(Stored data entries)
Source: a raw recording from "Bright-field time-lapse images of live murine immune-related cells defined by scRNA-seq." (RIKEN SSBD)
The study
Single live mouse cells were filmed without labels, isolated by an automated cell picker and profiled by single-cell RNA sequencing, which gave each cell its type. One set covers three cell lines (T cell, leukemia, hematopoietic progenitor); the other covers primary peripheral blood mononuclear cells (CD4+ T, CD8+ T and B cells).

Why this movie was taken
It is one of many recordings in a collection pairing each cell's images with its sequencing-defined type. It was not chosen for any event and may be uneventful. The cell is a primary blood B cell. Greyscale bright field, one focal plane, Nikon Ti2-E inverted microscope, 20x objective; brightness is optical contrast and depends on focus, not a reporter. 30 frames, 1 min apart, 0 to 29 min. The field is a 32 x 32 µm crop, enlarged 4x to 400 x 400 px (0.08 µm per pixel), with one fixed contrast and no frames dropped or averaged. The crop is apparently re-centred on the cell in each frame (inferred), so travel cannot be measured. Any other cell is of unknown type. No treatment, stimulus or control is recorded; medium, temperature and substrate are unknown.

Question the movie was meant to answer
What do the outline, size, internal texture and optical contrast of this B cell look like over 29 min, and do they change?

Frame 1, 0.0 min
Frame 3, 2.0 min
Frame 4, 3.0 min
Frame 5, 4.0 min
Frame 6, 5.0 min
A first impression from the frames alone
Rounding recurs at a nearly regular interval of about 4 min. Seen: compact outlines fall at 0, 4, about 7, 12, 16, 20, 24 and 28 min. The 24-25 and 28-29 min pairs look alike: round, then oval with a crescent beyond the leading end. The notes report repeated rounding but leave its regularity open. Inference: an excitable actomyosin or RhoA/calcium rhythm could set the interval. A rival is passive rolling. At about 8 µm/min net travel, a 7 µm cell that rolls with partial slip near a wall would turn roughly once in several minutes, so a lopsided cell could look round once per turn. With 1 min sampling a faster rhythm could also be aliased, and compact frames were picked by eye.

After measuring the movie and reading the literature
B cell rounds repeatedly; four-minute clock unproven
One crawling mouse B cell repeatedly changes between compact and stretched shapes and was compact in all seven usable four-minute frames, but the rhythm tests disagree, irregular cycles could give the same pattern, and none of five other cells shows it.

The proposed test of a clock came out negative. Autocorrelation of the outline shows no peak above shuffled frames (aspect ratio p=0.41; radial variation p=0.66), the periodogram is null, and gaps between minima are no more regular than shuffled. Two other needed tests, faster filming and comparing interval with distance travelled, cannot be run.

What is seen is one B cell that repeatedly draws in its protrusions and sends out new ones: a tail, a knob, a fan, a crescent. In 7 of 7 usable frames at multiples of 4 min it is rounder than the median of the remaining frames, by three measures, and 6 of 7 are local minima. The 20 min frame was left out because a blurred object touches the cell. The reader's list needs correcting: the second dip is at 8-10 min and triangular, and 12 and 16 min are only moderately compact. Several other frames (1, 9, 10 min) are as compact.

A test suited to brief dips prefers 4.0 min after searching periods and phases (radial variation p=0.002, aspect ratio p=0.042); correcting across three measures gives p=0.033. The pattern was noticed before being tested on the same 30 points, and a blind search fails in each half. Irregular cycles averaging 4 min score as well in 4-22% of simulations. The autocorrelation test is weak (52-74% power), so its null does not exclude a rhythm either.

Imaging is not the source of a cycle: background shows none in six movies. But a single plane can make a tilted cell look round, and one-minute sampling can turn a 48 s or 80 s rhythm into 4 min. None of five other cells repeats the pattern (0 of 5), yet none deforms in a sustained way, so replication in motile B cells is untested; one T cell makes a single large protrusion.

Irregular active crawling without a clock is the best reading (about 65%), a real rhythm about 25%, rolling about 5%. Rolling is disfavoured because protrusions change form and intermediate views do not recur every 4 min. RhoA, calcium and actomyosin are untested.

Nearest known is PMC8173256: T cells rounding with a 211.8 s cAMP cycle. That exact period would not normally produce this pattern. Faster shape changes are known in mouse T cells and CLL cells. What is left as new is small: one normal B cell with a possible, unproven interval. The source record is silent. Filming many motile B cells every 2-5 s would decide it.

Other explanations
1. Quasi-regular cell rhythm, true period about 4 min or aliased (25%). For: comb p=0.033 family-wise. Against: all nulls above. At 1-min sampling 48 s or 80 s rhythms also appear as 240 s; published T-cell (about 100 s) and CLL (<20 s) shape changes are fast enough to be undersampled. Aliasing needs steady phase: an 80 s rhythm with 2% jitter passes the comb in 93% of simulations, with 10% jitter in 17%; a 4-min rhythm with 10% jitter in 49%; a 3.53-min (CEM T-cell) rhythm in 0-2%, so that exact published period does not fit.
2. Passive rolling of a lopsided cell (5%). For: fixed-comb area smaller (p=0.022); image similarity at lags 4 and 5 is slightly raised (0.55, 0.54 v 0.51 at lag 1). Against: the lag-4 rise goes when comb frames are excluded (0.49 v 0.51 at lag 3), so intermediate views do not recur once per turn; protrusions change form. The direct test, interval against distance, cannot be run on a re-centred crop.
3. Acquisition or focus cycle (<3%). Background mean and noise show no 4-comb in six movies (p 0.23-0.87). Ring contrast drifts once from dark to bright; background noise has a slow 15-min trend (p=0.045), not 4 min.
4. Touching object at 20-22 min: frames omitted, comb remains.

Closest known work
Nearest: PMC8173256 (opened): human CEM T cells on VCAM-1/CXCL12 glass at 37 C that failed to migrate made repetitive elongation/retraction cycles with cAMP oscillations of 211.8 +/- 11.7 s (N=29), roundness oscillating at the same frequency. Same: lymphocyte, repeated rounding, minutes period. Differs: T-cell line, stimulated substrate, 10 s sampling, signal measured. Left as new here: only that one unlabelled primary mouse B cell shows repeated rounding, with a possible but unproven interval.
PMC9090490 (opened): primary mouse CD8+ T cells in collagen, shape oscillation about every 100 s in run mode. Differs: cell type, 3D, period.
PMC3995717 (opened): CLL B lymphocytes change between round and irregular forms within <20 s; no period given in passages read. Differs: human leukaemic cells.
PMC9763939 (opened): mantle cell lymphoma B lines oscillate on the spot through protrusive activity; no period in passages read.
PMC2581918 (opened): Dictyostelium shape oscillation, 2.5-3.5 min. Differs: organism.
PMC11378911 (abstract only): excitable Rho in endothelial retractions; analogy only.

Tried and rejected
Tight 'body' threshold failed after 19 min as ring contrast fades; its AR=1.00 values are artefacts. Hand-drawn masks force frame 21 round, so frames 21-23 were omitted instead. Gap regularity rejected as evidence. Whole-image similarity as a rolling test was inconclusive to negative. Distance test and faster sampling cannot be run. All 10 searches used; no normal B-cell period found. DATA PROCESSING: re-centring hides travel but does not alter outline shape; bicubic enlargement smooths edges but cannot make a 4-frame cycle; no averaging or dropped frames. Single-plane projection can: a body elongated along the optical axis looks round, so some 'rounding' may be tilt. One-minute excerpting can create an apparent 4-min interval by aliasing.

What this task involves: Scan the records for the word "live" and copy every line where it is found.

Solution for this task:
Source: a raw recording from "Bright-field time-lapse images of live murine immune-related cells defined by scRNA-seq." (RIKEN SSBD)
Single live mouse cells were filmed without labels, isolated by an automated cell picker and profiled by single-cell RNA sequencing, which gave each cell its type. One set covers three cell lines (T cell, leukemia, hematopoietic progenitor); the other covers primary peripheral blood mononuclear cells (CD4+ T, CD8+ T and B cells).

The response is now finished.